▶ Listed entries:
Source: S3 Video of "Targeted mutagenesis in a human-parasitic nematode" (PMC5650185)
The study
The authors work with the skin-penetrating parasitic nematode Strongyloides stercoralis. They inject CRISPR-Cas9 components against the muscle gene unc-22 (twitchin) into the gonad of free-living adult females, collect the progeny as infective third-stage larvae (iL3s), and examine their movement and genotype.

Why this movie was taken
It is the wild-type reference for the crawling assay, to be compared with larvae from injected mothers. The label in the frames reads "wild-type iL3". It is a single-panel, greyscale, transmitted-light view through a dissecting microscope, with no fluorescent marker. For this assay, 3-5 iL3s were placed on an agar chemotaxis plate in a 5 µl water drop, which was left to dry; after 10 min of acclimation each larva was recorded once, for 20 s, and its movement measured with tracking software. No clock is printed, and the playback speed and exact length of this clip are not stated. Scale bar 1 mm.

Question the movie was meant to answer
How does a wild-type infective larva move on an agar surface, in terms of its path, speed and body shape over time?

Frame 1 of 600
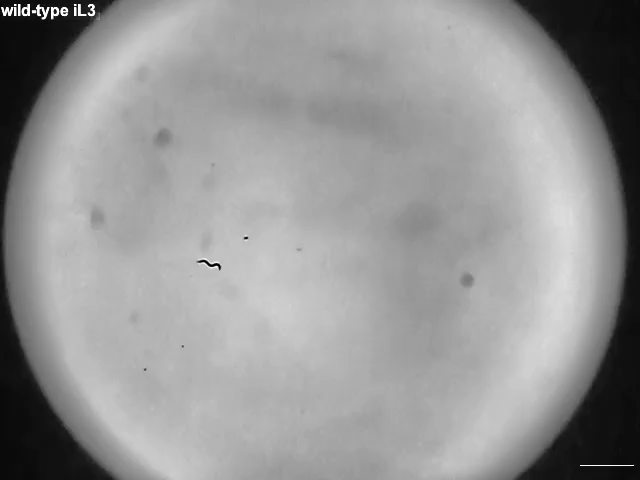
A single infective third-stage larva of *S. stercoralis* lies on the agar with its body bent into alternating dorsal and ventral curves, the posture of a crawling nematode. It holds about three alternating bends, or roughly one and a half waves, and the bend at one end is much sharper than the rest. Its ends are about 0.45 mm apart and its full length along the body is about 0.54 mm, as expected for this slender, non-feeding, host-seeking stage.

In nematodes generally, the larva lies on its side on agar, and motor neurons contract body-wall muscle on one face while the opposite muscle relaxes. The pressurised body and elastic cuticle resist shortening, so contraction bends the animal. Bends passed from head to tail push against the surface film and drive the body forward. Twitchin, the giant protein encoded by *unc-22*, sits in the muscle sarcomere and regulates contraction and relaxation; in *C. elegans*, its loss makes muscle twitch and disrupts movement.

This larva has intact twitchin, so its path, speed and body shape set the baseline for progeny of injected mothers. Its smooth curves suggest coordinated muscle tone, but one still frame cannot show whether the wave is travelling, which end is the head, or whether twitching is absent.

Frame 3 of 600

▶ Goal of the exercise: The answer must be the full set of records, repeated exactly, with no pictures.

▶ Reply to the exercise:
Source: S3 Video of "Targeted mutagenesis in a human-parasitic nematode" (PMC5650185)
The study
The authors work with the skin-penetrating parasitic nematode Strongyloides stercoralis. They inject CRISPR-Cas9 components against the muscle gene unc-22 (twitchin) into the gonad of free-living adult females, collect the progeny as infective third-stage larvae (iL3s), and examine their movement and genotype.

Why this movie was taken
It is the wild-type reference for the crawling assay, to be compared with larvae from injected mothers. The label in the frames reads "wild-type iL3". It is a single-panel, greyscale, transmitted-light view through a dissecting microscope, with no fluorescent marker. For this assay, 3-5 iL3s were placed on an agar chemotaxis plate in a 5 µl water drop, which was left to dry; after 10 min of acclimation each larva was recorded once, for 20 s, and its movement measured with tracking software. No clock is printed, and the playback speed and exact length of this clip are not stated. Scale bar 1 mm.

Question the movie was meant to answer
How does a wild-type infective larva move on an agar surface, in terms of its path, speed and body shape over time?

Frame 1 of 600
A single infective third-stage larva of *S. stercoralis* lies on the agar with its body bent into alternating dorsal and ventral curves, the posture of a crawling nematode. It holds about three alternating bends, or roughly one and a half waves, and the bend at one end is much sharper than the rest. Its ends are about 0.45 mm apart and its full length along the body is about 0.54 mm, as expected for this slender, non-feeding, host-seeking stage.

In nematodes generally, the larva lies on its side on agar, and motor neurons contract body-wall muscle on one face while the opposite muscle relaxes. The pressurised body and elastic cuticle resist shortening, so contraction bends the animal. Bends passed from head to tail push against the surface film and drive the body forward. Twitchin, the giant protein encoded by *unc-22*, sits in the muscle sarcomere and regulates contraction and relaxation; in *C. elegans*, its loss makes muscle twitch and disrupts movement.

This larva has intact twitchin, so its path, speed and body shape set the baseline for progeny of injected mothers. Its smooth curves suggest coordinated muscle tone, but one still frame cannot show whether the wave is travelling, which end is the head, or whether twitching is absent.

Frame 3 of 600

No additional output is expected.